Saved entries
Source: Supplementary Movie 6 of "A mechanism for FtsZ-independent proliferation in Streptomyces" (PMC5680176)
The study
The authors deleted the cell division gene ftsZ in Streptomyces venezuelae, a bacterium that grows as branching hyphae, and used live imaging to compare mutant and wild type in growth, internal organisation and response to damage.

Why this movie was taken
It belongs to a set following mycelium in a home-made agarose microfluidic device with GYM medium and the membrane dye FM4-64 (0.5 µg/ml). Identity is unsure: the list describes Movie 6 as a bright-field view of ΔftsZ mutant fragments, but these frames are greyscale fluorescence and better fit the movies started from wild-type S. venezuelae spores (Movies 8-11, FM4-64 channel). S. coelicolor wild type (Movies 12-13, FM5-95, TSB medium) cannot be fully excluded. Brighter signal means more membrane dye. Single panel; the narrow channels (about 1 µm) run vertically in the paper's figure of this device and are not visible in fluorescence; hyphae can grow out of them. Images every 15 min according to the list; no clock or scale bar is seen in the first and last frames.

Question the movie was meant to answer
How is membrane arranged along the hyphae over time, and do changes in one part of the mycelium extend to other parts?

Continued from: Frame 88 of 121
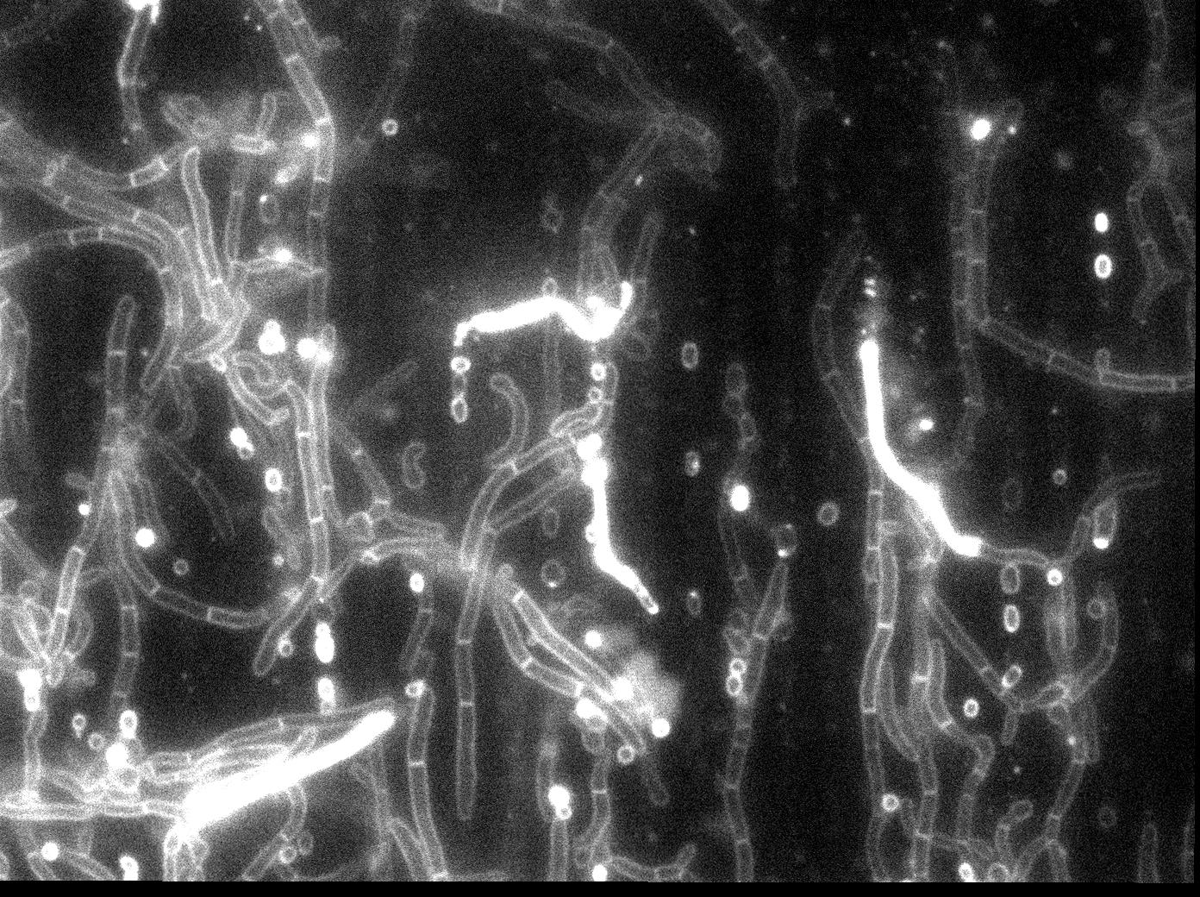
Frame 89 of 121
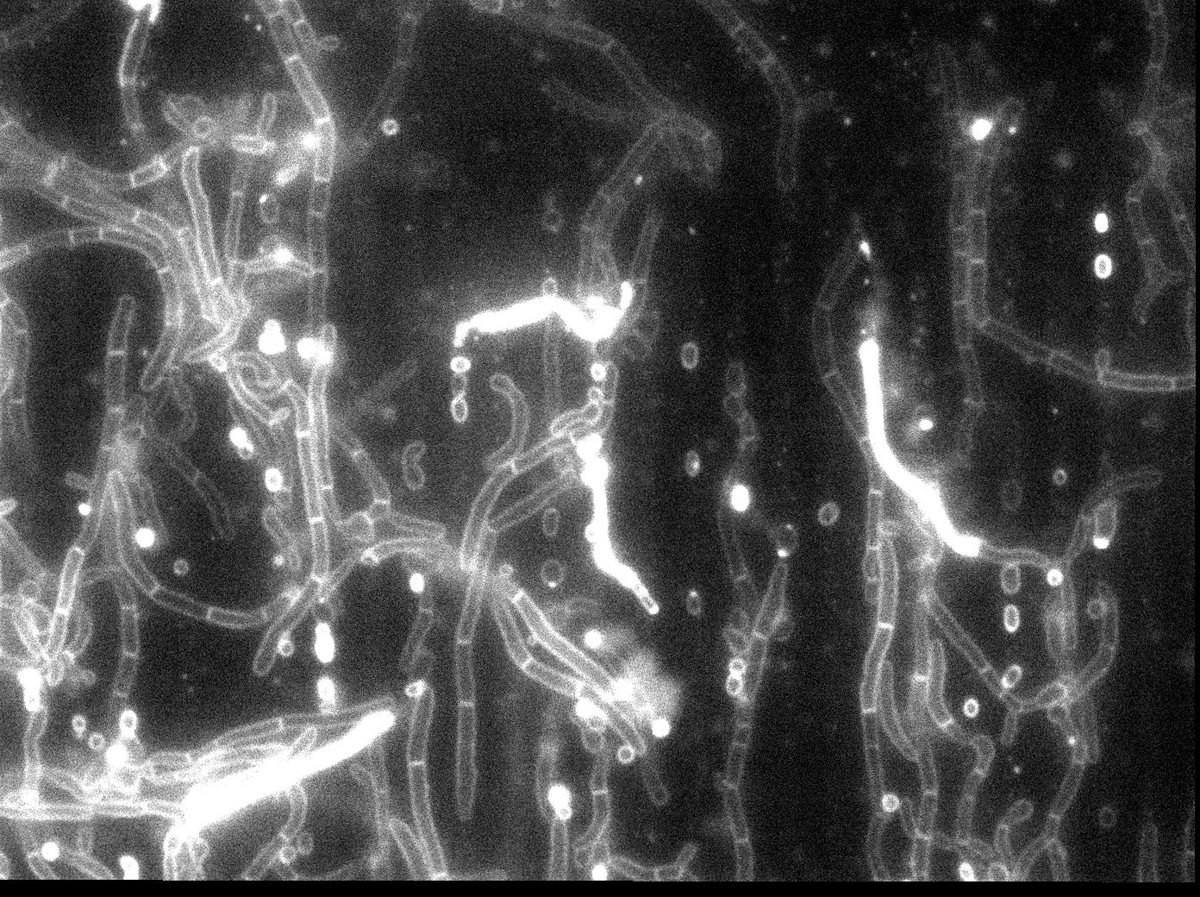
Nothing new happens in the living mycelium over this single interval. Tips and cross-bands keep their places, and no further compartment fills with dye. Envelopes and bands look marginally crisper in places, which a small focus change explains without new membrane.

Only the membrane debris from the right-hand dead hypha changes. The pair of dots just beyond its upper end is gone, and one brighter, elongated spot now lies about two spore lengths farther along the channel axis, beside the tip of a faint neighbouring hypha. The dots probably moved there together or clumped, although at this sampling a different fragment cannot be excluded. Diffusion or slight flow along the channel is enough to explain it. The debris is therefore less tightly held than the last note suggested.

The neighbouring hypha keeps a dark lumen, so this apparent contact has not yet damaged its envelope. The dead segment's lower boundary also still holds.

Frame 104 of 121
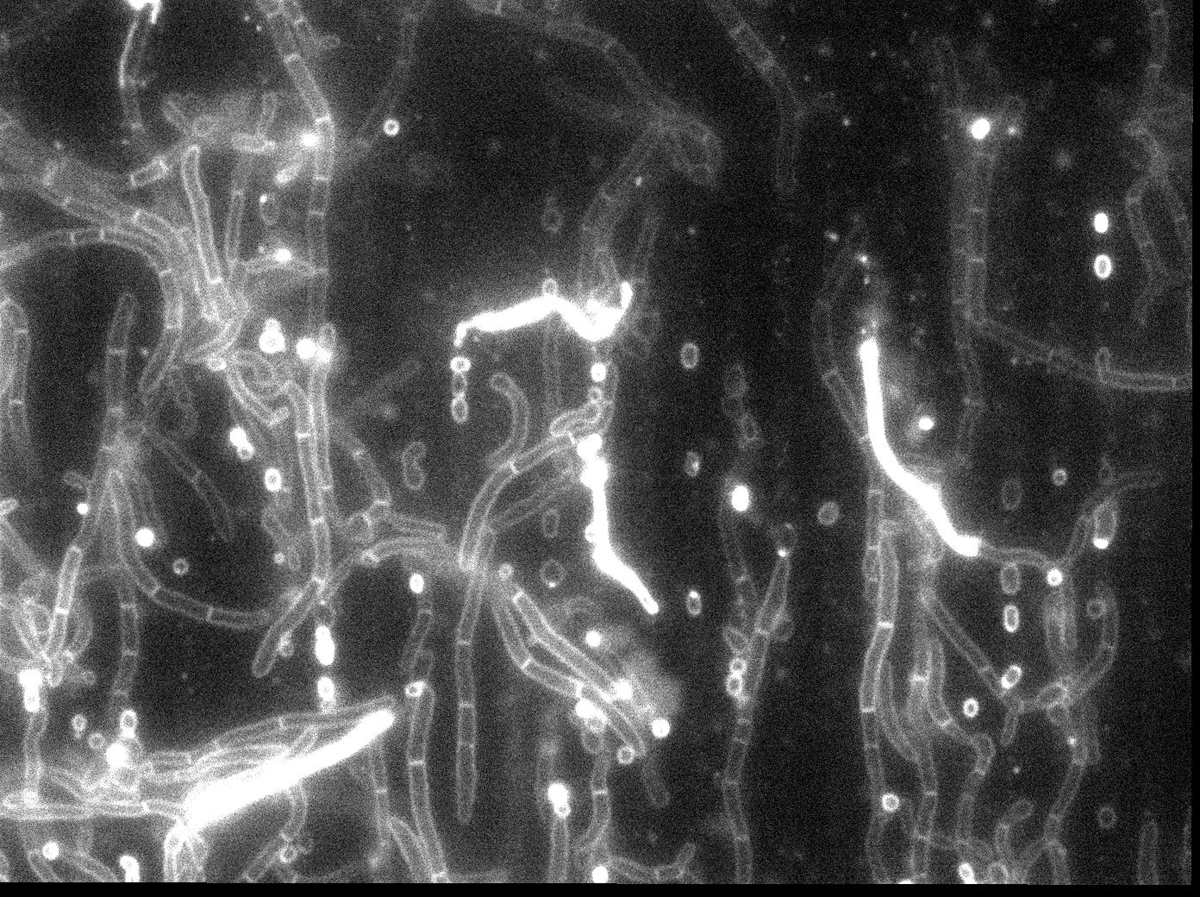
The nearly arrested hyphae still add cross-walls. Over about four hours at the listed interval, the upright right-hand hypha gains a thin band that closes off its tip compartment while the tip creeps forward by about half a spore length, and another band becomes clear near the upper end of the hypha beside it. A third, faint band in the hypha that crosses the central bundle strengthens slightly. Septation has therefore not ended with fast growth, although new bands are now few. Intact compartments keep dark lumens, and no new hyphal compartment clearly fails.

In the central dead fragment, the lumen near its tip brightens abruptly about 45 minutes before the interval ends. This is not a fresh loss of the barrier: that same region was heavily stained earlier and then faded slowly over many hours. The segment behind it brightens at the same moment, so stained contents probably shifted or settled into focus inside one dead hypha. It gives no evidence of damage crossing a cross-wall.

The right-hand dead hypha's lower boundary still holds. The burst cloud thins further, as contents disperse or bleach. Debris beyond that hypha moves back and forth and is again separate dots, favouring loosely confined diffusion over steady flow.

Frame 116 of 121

◆ **WHAT THE TASK REQUIRES**
Once the images are removed, print the remaining data exactly as it appears above.

◆ **FINISHED TASK**
Source: Supplementary Movie 6 of "A mechanism for FtsZ-independent proliferation in Streptomyces" (PMC5680176)
The study
The authors deleted the cell division gene ftsZ in Streptomyces venezuelae, a bacterium that grows as branching hyphae, and used live imaging to compare mutant and wild type in growth, internal organisation and response to damage.

Why this movie was taken
It belongs to a set following mycelium in a home-made agarose microfluidic device with GYM medium and the membrane dye FM4-64 (0.5 µg/ml). Identity is unsure: the list describes Movie 6 as a bright-field view of ΔftsZ mutant fragments, but these frames are greyscale fluorescence and better fit the movies started from wild-type S. venezuelae spores (Movies 8-11, FM4-64 channel). S. coelicolor wild type (Movies 12-13, FM5-95, TSB medium) cannot be fully excluded. Brighter signal means more membrane dye. Single panel; the narrow channels (about 1 µm) run vertically in the paper's figure of this device and are not visible in fluorescence; hyphae can grow out of them. Images every 15 min according to the list; no clock or scale bar is seen in the first and last frames.

Question the movie was meant to answer
How is membrane arranged along the hyphae over time, and do changes in one part of the mycelium extend to other parts?

Continued from: Frame 88 of 121
Frame 89 of 121
Nothing new happens in the living mycelium over this single interval. Tips and cross-bands keep their places, and no further compartment fills with dye. Envelopes and bands look marginally crisper in places, which a small focus change explains without new membrane.

Only the membrane debris from the right-hand dead hypha changes. The pair of dots just beyond its upper end is gone, and one brighter, elongated spot now lies about two spore lengths farther along the channel axis, beside the tip of a faint neighbouring hypha. The dots probably moved there together or clumped, although at this sampling a different fragment cannot be excluded. Diffusion or slight flow along the channel is enough to explain it. The debris is therefore less tightly held than the last note suggested.

The neighbouring hypha keeps a dark lumen, so this apparent contact has not yet damaged its envelope. The dead segment's lower boundary also still holds.

Frame 104 of 121
The nearly arrested hyphae still add cross-walls. Over about four hours at the listed interval, the upright right-hand hypha gains a thin band that closes off its tip compartment while the tip creeps forward by about half a spore length, and another band becomes clear near the upper end of the hypha beside it. A third, faint band in the hypha that crosses the central bundle strengthens slightly. Septation has therefore not ended with fast growth, although new bands are now few. Intact compartments keep dark lumens, and no new hyphal compartment clearly fails.

In the central dead fragment, the lumen near its tip brightens abruptly about 45 minutes before the interval ends. This is not a fresh loss of the barrier: that same region was heavily stained earlier and then faded slowly over many hours. The segment behind it brightens at the same moment, so stained contents probably shifted or settled into focus inside one dead hypha. It gives no evidence of damage crossing a cross-wall.

The right-hand dead hypha's lower boundary still holds. The burst cloud thins further, as contents disperse or bleach. Debris beyond that hypha moves back and forth and is again separate dots, favouring loosely confined diffusion over steady flow.

Frame 116 of 121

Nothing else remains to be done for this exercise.